Pop health explains Medicare disparities
May 29, 2013 in Medical Technology
Geographic Medicare costs disparities have more to do with health differences across communities than with inefficient care delivery, according to a new study from the Center for Studying Health System Change.
In the report, “Geographic Variation in Fee-for-Service Medicare Beneficiaries’ Medical Costs Is Largely Explained by Disease Burden,” first published in Medical Care Research and Review, researchers from George Mason University and University of California, Davis took a look at ways of adjusting for patient health.
They found that better accounting for health status could explain at least 75 percent to 85 percent of Medicare geographic cost differences between high- and low-cost areas.
While past research has suggested Medicare costs could be reduced by nearly one-third, without harming health, if all providers adopted treatment patterns found in low-cost areas, this new report questions how well those studies accounted for differences in Medicare beneficiaries’ health status, experts say.

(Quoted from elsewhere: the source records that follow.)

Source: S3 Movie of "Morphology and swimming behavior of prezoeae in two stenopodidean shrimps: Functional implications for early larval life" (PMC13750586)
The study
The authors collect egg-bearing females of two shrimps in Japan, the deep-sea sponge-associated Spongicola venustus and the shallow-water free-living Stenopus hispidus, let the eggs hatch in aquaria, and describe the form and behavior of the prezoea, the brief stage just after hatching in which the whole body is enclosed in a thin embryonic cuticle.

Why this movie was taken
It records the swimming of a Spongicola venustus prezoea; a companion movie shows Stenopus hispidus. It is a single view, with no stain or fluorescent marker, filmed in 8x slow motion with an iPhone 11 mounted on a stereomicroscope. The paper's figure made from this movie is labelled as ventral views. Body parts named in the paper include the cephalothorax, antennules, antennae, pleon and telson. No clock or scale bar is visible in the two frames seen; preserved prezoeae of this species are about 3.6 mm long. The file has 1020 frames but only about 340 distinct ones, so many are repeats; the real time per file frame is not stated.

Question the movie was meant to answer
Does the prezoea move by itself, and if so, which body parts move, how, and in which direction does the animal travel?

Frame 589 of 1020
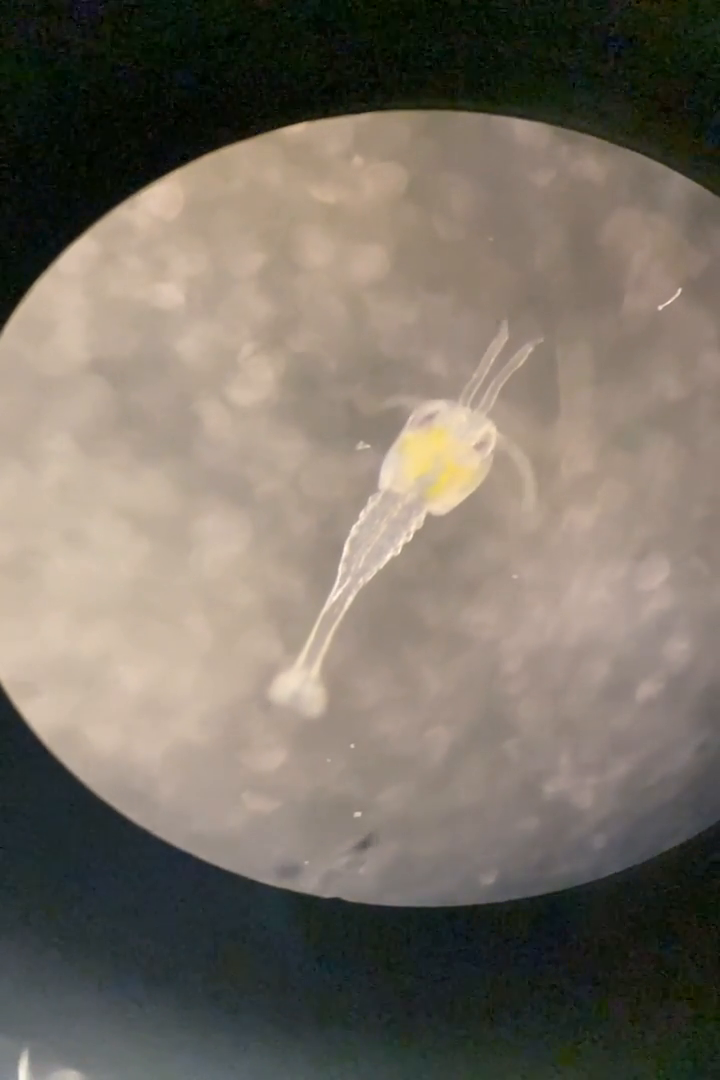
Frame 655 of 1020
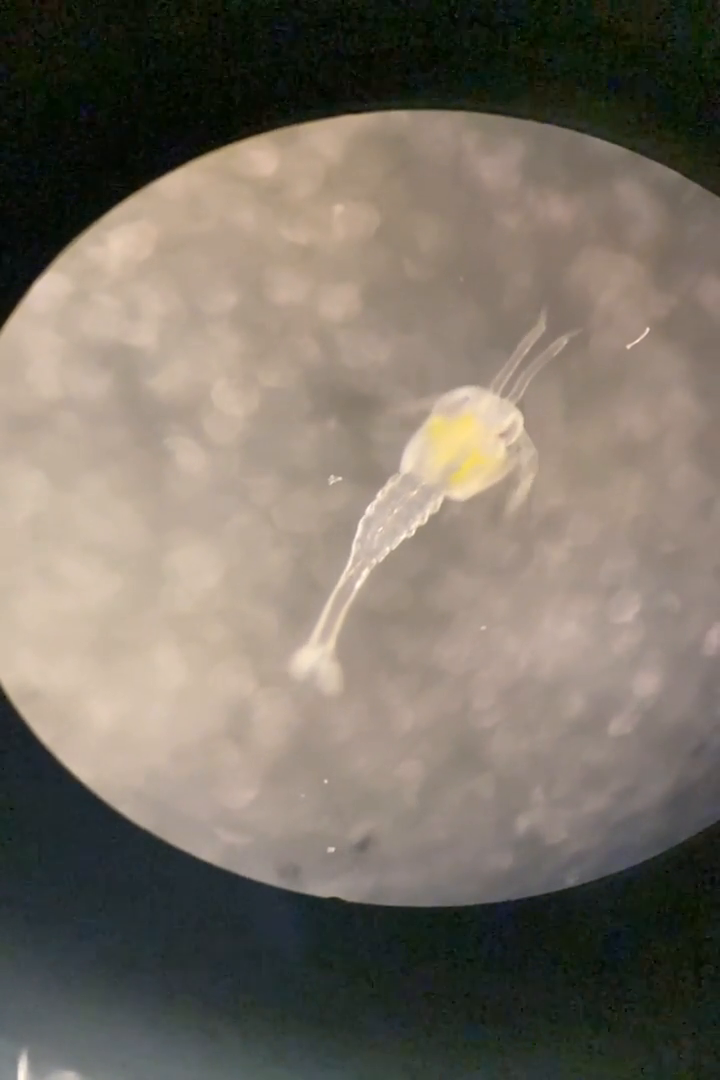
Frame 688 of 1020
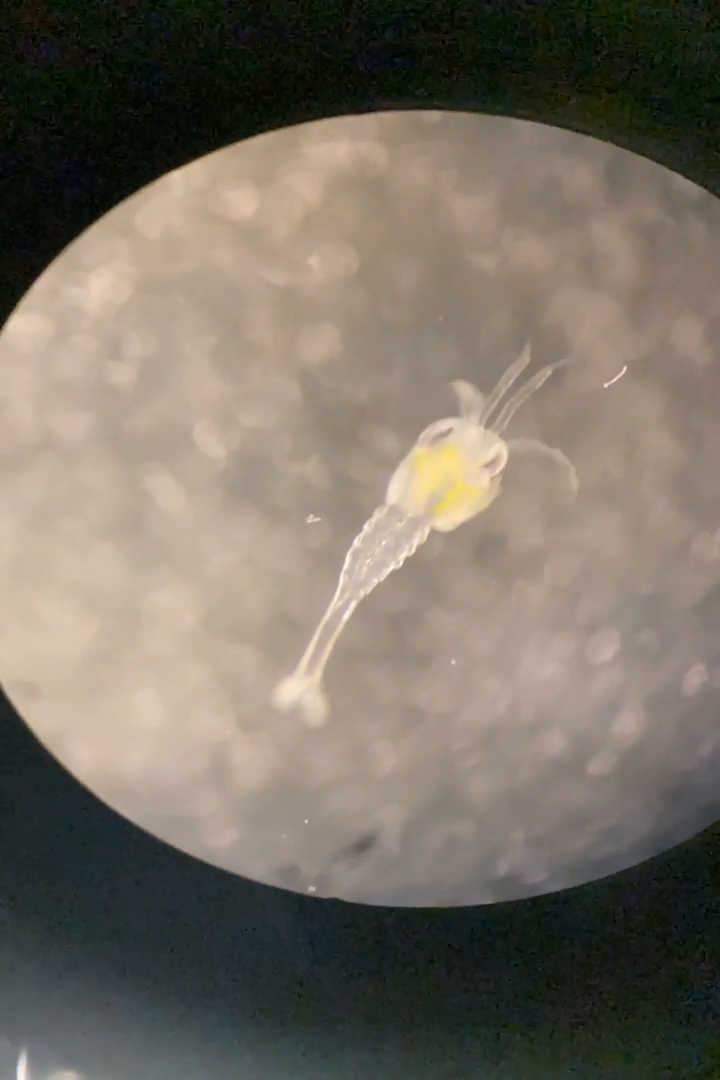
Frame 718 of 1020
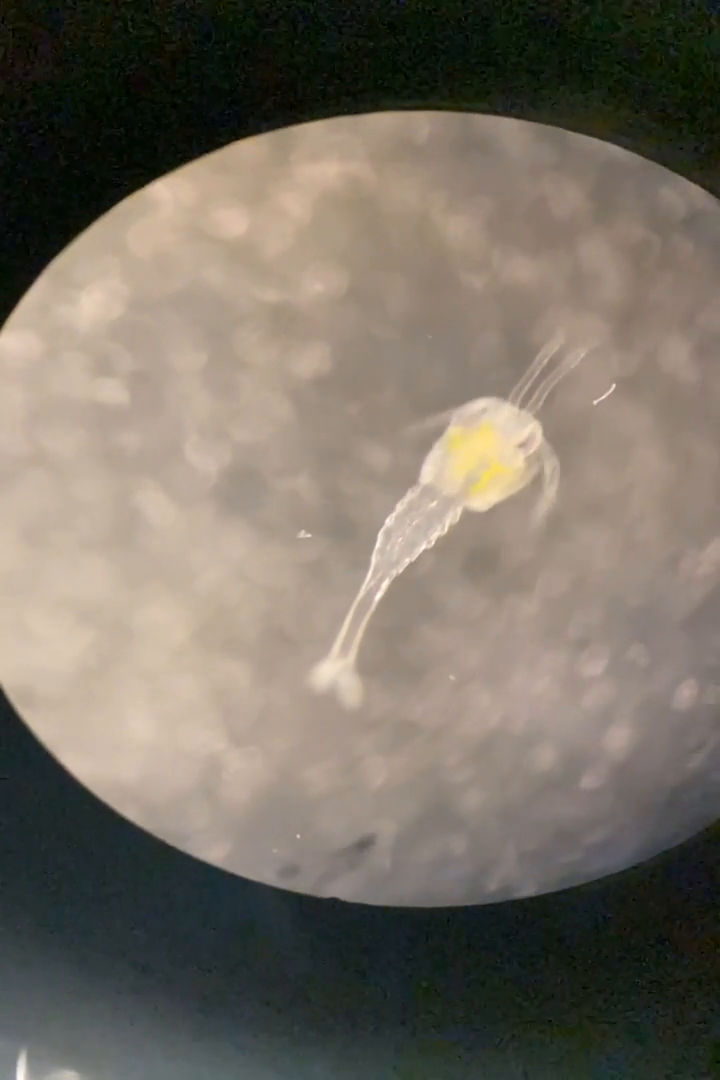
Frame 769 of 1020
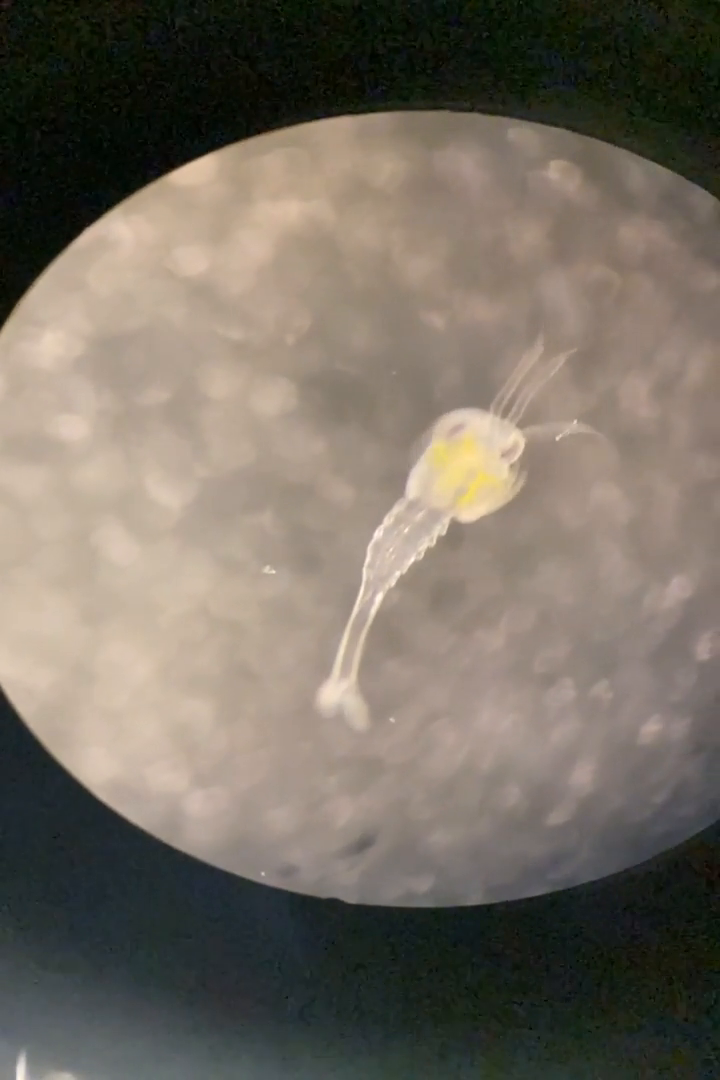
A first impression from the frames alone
Body roll probably does not just level off but passes to the opposite side after the turn reverses. During and after the first turn the eye on the inside of that turn bulges at the head margin (about 553-838). The eyes look nearly symmetrical about 901. In 959-1018 the other eye sits at the margin while the first lies well inside the outline, and the rear cephalothorax looks boxier on one side. This weakens the notes' reading that the larva simply returned to level. Yaw reverses first and roll follows, which could be banking coupled to turning, a slow rolling or helical path seen in projection, or passive response to uneven thrust. Helical swimming is known in many small planktonic larvae; here it is only a hypothesis.

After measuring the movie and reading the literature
Shrimp larva seems to tilt while turning
In one film, a newly hatched shrimp larva appears to tilt sideways during a turn, but whether it then tilts to the other side or just levels off depends on how the tilt is measured.

This concerns one turn-and-reversal in one Spongicola venustus prezoea. The test the first reader asked for came out against the sign change: the eye-to-margin difference, left minus right, is +3 px at the start, +3 at the height of the turn, +8 on the return and +2 at the end. Of four indices, two never change sign (eye margins; carapace offset along the pleon axis) and two do (eye-line skew; which eye looks larger).

What is seen: the larva, rowing with its antennae, swings its heading from about -6 to +44 degrees and back to -15, while the background rotates by less than one degree. The eye on the inside of the first turn emerges as a lobe at the head margin and the other dims. Eye-line skew against the pleon rises from -1.3 to about 16 degrees, then falls to -3.9, that is 2.6 degrees beyond its start.

What is inferred: that this is body tilt. Roll, pitch and pleon bending cannot be separated in one view. Tracking error (up to 3.5 px) is as large as the start-to-end eye-margin differences. The starting pose is already asymmetric. By eye margins and skew the last pose is nearer the first than a mirror image of the turn. Against that, eye-size ratio and carapace offset do not return to their starting values, and the half-width changes without a clear reason.

Timing is undecided. Skew is greatest just after the heading plateau, the eye-margin and pleon-axis offsets peak well into the return, and the eye-line offset correlates best slightly ahead of heading. So 'yaw first, roll later' is neither shown nor refuted. Yaw of a pitched body could give part of the pattern. Banking, uneven thrust, passive righting and helical swimming are untested; stroke asymmetry was not measured.

In the Stenopus hispidus movie, one larva appears by eye to tilt both ways. This was not measured, and supports only that such tilting can occur in another prezoea. S2 is unsuitable and S1 was not inspected.

The source text read describes strokes and changes in orientation but not roll. Fig 6 could not be viewed, and the response to reviewers returned no text, so absence from the paper rests on the text. Copepod nauplii, also rowing with head appendages, are reported to rotate about their long axis and turn by asymmetric strokes. Tilt in an antenna-driven larva is therefore an ordinary kind of behaviour, and the proposed reversal remains unresolved.

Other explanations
1. Substantial passage to the opposite roll (first reader), about 20%. For: 2 of 4 indices. Against: 2 of 4, including the proposed test; skew overshoot is only 2.6 deg.
2. Projection of yaw in a pitched body, without separate roll, about 20%. For: eye-line offset varies with heading (r = -0.88) more than with turn rate (r = -0.47) at zero lag (one excursion, axis-dependent index). Against: outward and return values differ at the same heading; in S4, by eye, both tilt signs occur while the animal points up-left.
3. Pleon/head bending, changing pitch or change of the carapace outline read as roll, about 10% as the main cause. For: half-width changes, axis dependence. Against: eye lobe and dimming of the other eye.
4. 'Yaw reverses first, roll follows': undecided. Skew peaks about 16-50 frames after the heading maximum, but heading is flat there; (a) and (b) peak later still, which favours a lag; the eye-line offset correlates best slightly ahead of heading (-60 frames), which opposes it. One event cannot fix a lag.
5. Helical swimming: untestable here, no full rotation or repeat.
6. Camera or dish rotation: excluded.

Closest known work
Nearest opened: PMC3480368 (passages on rotation and turning): copepod nauplii propelled by head appendages 'may rotate around its longitudinal axis' while jumping, and turn about the dorsoventral axis by asymmetric strokes. Same: limb-driven larval crustaceans that turn and can roll. Different: group, size, impulsive jumps. Left as new: only that an apparent tilt accompanies one turn in a stenopodidean prezoea.
PMC13750586 (opened): source; roll not described in the text read.
Not opened, search openings only: PMC7671147 (barnacle nauplius kinematics), PMC7617974 (Chlamydomonas roll and helix), PMC11673804 (ladybird banked turns). Five searches found no report on prezoea roll.

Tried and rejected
Yolk-centred eye interpolation drifted. Misread keyframes were found by forward/backward disagreement up to 70 px and corrected or dropped. The first eye-margin threshold was caught by the dark eye and antenna bases and replaced. The eye-line-based offset looked like a clean sign change, rejected as sole evidence because of axis skew. Pleon stripe not quantified; beat period estimates inconsistent, not used. Not done: tilt measurement in S4, inspection of S1, antennal stroke asymmetry.

“Geographic variation research has been used to argue that there is considerable waste and inefficiency in the delivery of health care,” write James D. Reschovsky, Jack Hadley and Patrick S. Romano, MD, in the report. “We do not question this conclusion, but caution that inefficiencies in American health care may not be nearly as strongly related to geography as the Dartmouth Atlas of Healthcare and others have suggested.”
While certain data limitations “may preclude ever developing the perfect casemix adjustment approach,” they write, “our results suggest that the portion of the geographic variation that can be explained by patient health is much greater than previously estimated, leaving less of the geographic variation potentially attributable to inefficiency.”
Past research into geographic variations often used average spending on beneficiaries in their final months of life to adjust for area differences in health and define high- and low-cost areas, the study points out. That approach, though, assumes people near death have roughly equal health status.
However, Reschovsky et al. found that beneficiaries near death varied considerably in terms of the number and types of conditions they had, and that those differences in health status explained 84 percent of the health care costs during their final year of life, according to the report.
This differed little – two percentage points less – from when the same casemix indicators were applied to the entire elderly Medicare population. Because the end-of-life spending approach fails to effectively account for differences in population health, it misclassifies many areas in terms of how costly they are in treating Medicare patients, the study found.